▸ **How to complete this task**
What are the lines, written out exactly, from the one containing "F-actin alignment spreads" to the end of the entries below? Include both ends and nothing more.

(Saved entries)

>>>>>

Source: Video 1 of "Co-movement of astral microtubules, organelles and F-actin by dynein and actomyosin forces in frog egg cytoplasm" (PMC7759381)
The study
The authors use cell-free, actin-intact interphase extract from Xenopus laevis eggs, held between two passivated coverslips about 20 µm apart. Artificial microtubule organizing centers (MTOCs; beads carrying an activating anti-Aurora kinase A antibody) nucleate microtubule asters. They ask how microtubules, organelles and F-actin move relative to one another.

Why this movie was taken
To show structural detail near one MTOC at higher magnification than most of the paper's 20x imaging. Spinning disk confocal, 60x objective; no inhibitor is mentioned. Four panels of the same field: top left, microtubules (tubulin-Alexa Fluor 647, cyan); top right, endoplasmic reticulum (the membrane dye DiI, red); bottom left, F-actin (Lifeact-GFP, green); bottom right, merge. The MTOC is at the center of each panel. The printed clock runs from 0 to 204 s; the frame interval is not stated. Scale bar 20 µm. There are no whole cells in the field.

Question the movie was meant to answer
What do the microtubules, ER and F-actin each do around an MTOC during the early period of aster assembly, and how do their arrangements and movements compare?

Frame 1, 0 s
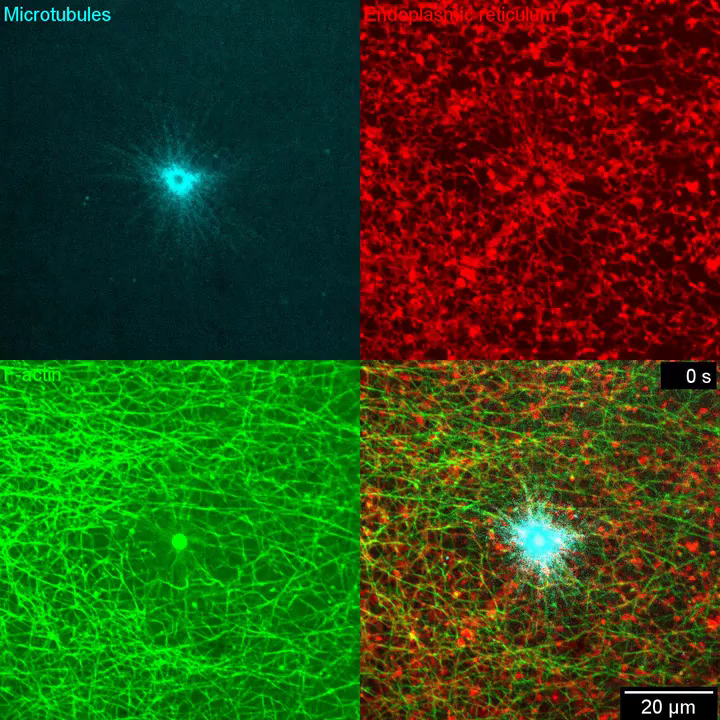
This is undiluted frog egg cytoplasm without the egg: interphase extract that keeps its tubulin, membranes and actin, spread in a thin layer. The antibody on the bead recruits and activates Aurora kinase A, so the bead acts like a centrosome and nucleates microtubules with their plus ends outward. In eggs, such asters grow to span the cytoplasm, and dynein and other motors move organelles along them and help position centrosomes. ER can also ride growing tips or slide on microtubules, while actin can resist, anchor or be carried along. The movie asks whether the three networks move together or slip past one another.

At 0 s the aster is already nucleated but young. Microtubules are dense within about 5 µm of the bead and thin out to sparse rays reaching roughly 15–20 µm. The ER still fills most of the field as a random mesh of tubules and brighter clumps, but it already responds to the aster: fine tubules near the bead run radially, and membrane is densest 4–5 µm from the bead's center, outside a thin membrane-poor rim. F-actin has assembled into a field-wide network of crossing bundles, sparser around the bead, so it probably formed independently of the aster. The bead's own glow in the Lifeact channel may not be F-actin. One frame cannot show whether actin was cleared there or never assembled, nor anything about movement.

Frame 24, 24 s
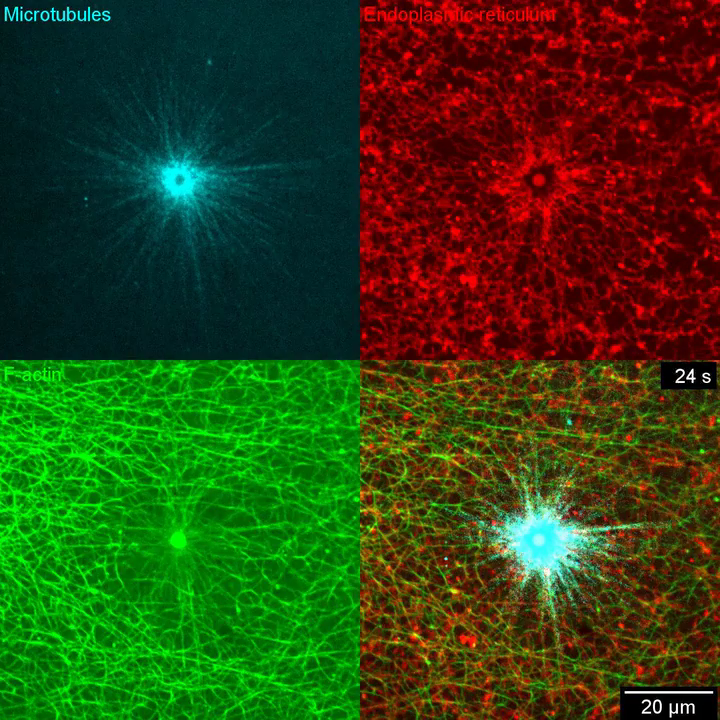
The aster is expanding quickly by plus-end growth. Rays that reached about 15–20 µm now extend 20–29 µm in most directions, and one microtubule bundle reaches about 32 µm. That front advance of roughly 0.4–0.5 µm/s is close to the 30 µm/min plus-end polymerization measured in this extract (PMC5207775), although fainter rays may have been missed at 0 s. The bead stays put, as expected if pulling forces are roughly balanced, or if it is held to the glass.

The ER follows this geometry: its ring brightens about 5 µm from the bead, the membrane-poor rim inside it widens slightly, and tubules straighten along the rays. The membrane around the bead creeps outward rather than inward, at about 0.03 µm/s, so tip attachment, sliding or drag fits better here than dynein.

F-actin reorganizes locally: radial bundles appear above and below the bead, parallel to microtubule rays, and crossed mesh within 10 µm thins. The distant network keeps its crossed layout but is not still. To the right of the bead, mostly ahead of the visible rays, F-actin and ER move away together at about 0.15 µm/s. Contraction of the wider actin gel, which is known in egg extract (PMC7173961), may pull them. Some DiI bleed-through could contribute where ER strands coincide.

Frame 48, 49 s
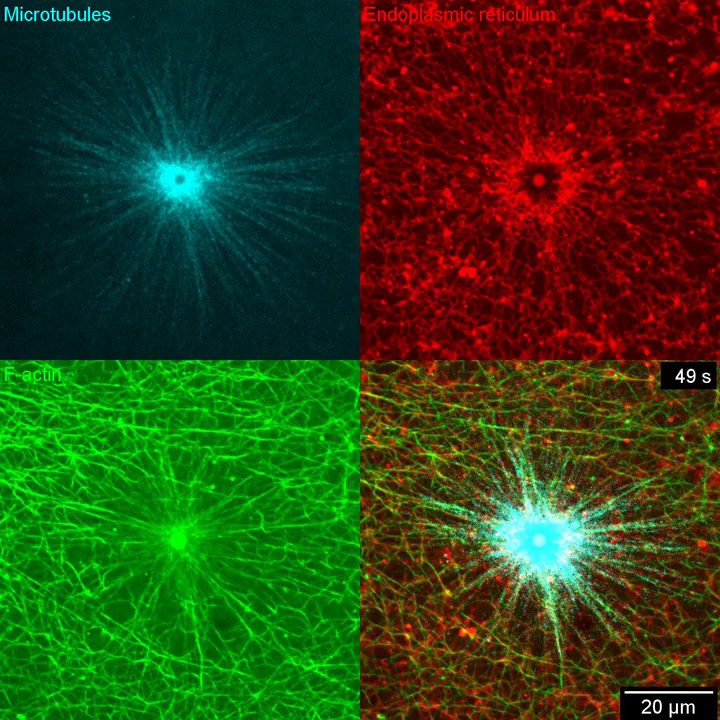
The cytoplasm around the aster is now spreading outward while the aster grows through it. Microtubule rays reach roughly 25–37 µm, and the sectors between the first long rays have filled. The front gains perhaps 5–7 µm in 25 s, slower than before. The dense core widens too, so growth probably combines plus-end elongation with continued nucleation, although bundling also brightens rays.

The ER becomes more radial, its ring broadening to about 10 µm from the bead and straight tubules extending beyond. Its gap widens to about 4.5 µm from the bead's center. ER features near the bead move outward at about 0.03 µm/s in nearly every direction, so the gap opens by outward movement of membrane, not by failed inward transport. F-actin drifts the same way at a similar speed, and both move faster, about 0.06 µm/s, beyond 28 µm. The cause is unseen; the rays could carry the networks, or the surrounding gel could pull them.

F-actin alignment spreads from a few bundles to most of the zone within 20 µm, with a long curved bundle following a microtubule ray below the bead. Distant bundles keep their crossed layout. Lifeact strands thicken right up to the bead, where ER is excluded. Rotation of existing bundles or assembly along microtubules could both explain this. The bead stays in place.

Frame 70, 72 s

<<<<<

▸ **Task answer**
F-actin alignment spreads from a few bundles to most of the zone within 20 µm, with a long curved bundle following a microtubule ray below the bead. Distant bundles keep their crossed layout. Lifeact strands thicken right up to the bead, where ER is excluded. Rotation of existing bundles or assembly along microtubules could both explain this. The bead stays in place.

Frame 70, 72 s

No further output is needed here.